Example: A card is dealt face down at random from a complete deck of 52 playing cards. Tom has a portfolio of £3, he bets £1 on the card being a ``Queen'' and the remaining £2 on the card being a red card with pay-off odds 12:1 and 1:1 respectively.
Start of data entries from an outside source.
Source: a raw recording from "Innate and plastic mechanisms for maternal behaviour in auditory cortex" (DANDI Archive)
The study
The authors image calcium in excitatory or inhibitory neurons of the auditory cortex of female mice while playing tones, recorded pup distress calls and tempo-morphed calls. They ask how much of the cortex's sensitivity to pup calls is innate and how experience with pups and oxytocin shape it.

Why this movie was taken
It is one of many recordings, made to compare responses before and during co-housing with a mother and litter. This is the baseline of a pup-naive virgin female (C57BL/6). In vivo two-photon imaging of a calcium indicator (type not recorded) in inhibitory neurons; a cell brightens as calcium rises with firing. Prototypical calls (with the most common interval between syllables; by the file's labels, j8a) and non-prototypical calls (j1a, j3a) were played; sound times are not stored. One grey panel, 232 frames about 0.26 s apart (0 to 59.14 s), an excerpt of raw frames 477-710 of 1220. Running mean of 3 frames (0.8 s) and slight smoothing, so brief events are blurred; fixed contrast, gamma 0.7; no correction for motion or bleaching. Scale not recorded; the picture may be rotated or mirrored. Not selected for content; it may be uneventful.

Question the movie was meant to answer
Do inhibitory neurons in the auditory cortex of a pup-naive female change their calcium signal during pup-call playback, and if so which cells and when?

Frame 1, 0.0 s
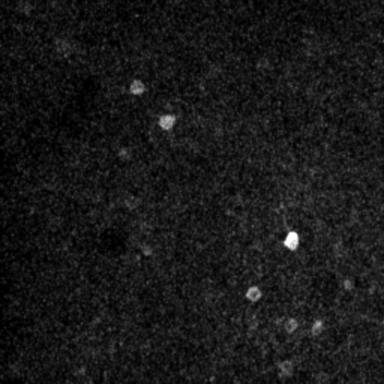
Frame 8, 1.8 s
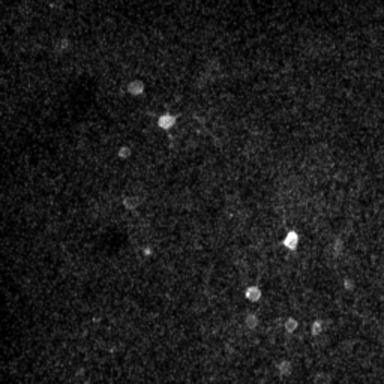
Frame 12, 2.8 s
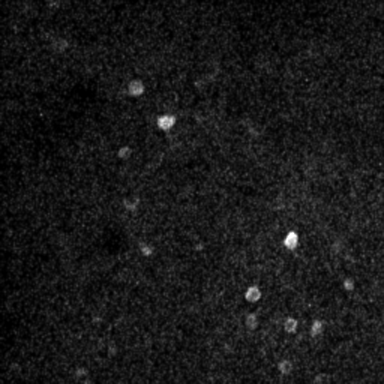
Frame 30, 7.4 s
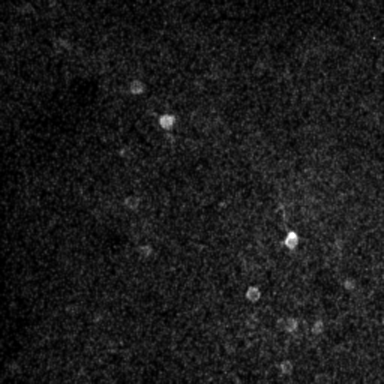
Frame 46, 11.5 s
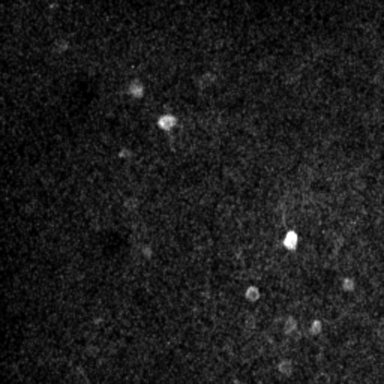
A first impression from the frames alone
Two interleaved series of neuropil rises, each spaced about 10 s apart. The notes list twelve neuropil peaks. Taken alternately they form two series: 1.8, 11.8, 21.0, 32.0, 42.2, 53.0 s (mean spacing about 10.2 s) and 7.7, 17.4, 27.6, 38.9, 47.4, 57.6 s (mean about 10.0 s). The notes tie only the first series to a regular cycle. The second follows each first-series peak by 4.6-6.9 s and is not explained. It could be a second sound in each trial, a delayed rebound of the network after an evoked response, or a slow spontaneous rhythm near 0.2 Hz that the sounds partly entrain. Caution: events about 5 s apart with few gaps will interleave partly by chance, and the peaks were picked by eye and measurement without a preset threshold.

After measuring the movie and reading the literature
One call-timed glow; in-between rises remain unexplained
In a mouse that had never met pups, the background glow of auditory cortex rose near the same point of a ten-second cycle, probably set by the sound playback, while the extra rises in between kept regular time in this one clip but not convincingly in other recordings.

Sound times, a silent control and the full 1220-frame recording were not available, so neither the cause of the regular rises nor the origin of the rises between them could be tested directly.

The glow across this pup-naive female's auditory cortex does rise at the twelve listed times. It does so without image registration as well, except for the weak 27.6 s event. That event is as small as several unlisted bumps, and the 53.0 s event overlaps a probable focus shift.

The strongest claim I keep concerns the first series. Counted from the start of each raw recording, a rise falls at phase 3-9 of a 40-frame, 10.24 s cycle in 5 of 6 cycles here and in 17 of 20 cycles of four other movies, from three mice in all; the fifth other movie, NV28, has it in only 2 of 6. The period was chosen on the main movie, but the other five together also peak at 40.25 frames (p=0.001 at 40). A free-running rhythm would not follow the frame counter. Playback is the likely cause, by inference. The window test alone was not significant in NV106 (p=0.08).

The second series is less clear than I first wrote. In this clip 5 of 5 events above a preset threshold lie within 8 frames of the cycle, where a null with a minimum gap expects 1.6 (p=0.002), but the window came from the same events, and choosing one of two bumps per cycle would give p=0.16. In two other recordings of this mouse, 6 of 17 late events fall there, expected 5.1 (p=0.38); in a wider window 10 of 17, expected 7.0 (p=0.08-0.11). Adding the main clip gives 15 of 22 (p=0.002), which is not independent. Other mice give 4 of 13, as chance predicts. The cycle-average test found no bump, but it missed most injected bumps of realistic size and jitter, so it does not count against one.

My reading is one playback-timed rise per cycle plus spontaneous events between, with this clip's regularity partly chance (about 0.65). A loosely timed second event in this mouse remains possible (about 0.2). A brief quiet period alone does not account for the clustering. The 3-frame averaging and registration did not make these rises; the short excerpt may have made them look regular.

The nearest paper I opened, PMC9722264, describes evoked and spontaneous slow waves sharing a refractory period of about 2 s. Only the possible 5-7 s concentration would be new, and it is unproven. The source paper could not be opened.

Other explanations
1. Loosely timed second network event (rebound or phase-reset slow rhythm) about 5-7 s after the first, in this mouse: about 0.2. For: 5 of 5 in this clip, 15 of 22 over three NV47 recordings (p=0.002); spectral peak at 19.5-20 frames in the main movie, above that at 40. Against: sisters alone p=0.38 (main window) or 0.08 (wide window); autocorrelation at lag 20 frames is -0.11 in the main movie; other mice 4 of 13.
2. Spontaneous events delayed only by a short quiet period after the evoked one: about 0.08 as the full cause. For: refractory period of about 2 s published for slow waves (PMC9722264). Against: a null with a 6-frame (1.5 s) minimum gap still expects only 1.6 of 5.
3. Second sound in each trial: about 0.05. For: nothing direct; the sisters played other stimuli, so they cannot exclude it. Against: late phases spread over 7 frames. The sound log is missing.
4. Imaging artefact: about 0.02. For: 53.0 s overlaps a probable focus shift. Against: trace versus shift speed r=-0.09; present without registration.
Movement or arousal could drive late events under any reading; behaviour was not recorded.

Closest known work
Nearest: PMC9722264 (opened at passages). Mouse cortex calcium: sensory-evoked and spontaneous slow waves mix in one signal, with a refractory period of about 2 s. Differs: anaesthesia or sedation, visual and somatosensory stimuli. Left as new: only a possible concentration of late events 5-7 s after the evoked one in one mouse, unproven.
PMC5043382 (opened at passages): auditory off-responses after 7 s tones, and after 1 s tones only with preceding conditioning stimuli. Same: a second sound-related response. Differs: locked to sound offset.
PMC12953763 (opened at passages): omission responses timed to expected sounds. Differs: fast sequences, area TeA, fixed timing.
PMC13326863 (opened at passages): spontaneous and sound-evoked whisking modulate some auditory cortex neurons. Same: a possible source of between-sound events. Differs: movement measured, single cells.
PMC7728401 (abstract only): model separating evoked from spontaneous calcium activity, in zebrafish tectum and mouse visual cortex.
PMC8387235 (opened at passages): pup-call playback with electrophysiology; no trial interval in the passages returned.

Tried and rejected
Rolling-window test for a preferred late phase: p=0.28 main, 0.30 pooled NV47. Rejected as evidence of absence, since injected 0.12 bumps with the main clip's jitter were found in 0/30 (15981051), 2/30 (15981055), 12/30 (both), 17/30 (NV106) and 8/30 (NV33) runs; NV106's p=0.0002 at phase 12 is the tail of its evoked rise. Rayleigh test on all main-movie peaks: not significant. Spatial maps: evoked and late maps are weakly correlated alike (A-A 0.13, B-B 0.10, A-B 0.16), so they neither separate the two series nor exclude noise in the maps; my earlier statement that the rises are patchy is not established. Cell traces: several follow both series, no separation. Evoked and late amplitudes: r=-0.31, n=6, uninformative. Lag-120 autocorrelation of 0.49: not pursued, too few cycles.
Processing: a 3-frame running mean blurs 0.8 s and cannot itself create events 4-7 s apart; registration did not create them. The excerpt (about 6 of 30 cycles) can make chance timing look regular.

1. What is the sample space $\Omega$?
2. Is the following $\mathcal{F}$ a σ-algebra? and why? 
3. $\mathcal{F}$ ={ $\phi$, The drawn card is a ``Queen'', is not a ``Queen'', is red, is black, is a ``Queen'' and red, is a ``Queen'' and black, is a ``Queen'' or red, is a ``Queen'' or black, is red or is not a ``Queen'', is black or is not a ``Queen", is not a ``Queen'' but black, is not a ``Queen'' but red, is either black or red }.
4.  Find the probability measure $\mathrm{P}:\mathcal{F} \rightarrow [0,1]$ on the above measure space $(\Omega,\mathcal{F})$. 
5. Model the portfolio value as a random variable $\mathbf{X}$ with $\mathbf{X}:\Omega \rightarrow \mathfrak{R}$.
6. Is the stochastic process $\mathbf{X_t}$ a martingale?
7.  Let event $A=$ {The drawn card is a ``Queen''} and event $B=$ {The drawn card is a red}, are events $A$ and $B$ independent?

---

References

1. Goldie C.M. , Probability and Statistics, Lecture notes, University of Sussex, 2011-2012.
   
2. John E. Freund's, Mathematical Statistics with Applications, Seventh Edition, 2004.
   
3. Oksendal B., Stochastic Differential Equations: An Introduction With Applications, 5th ed. Springer, 2000.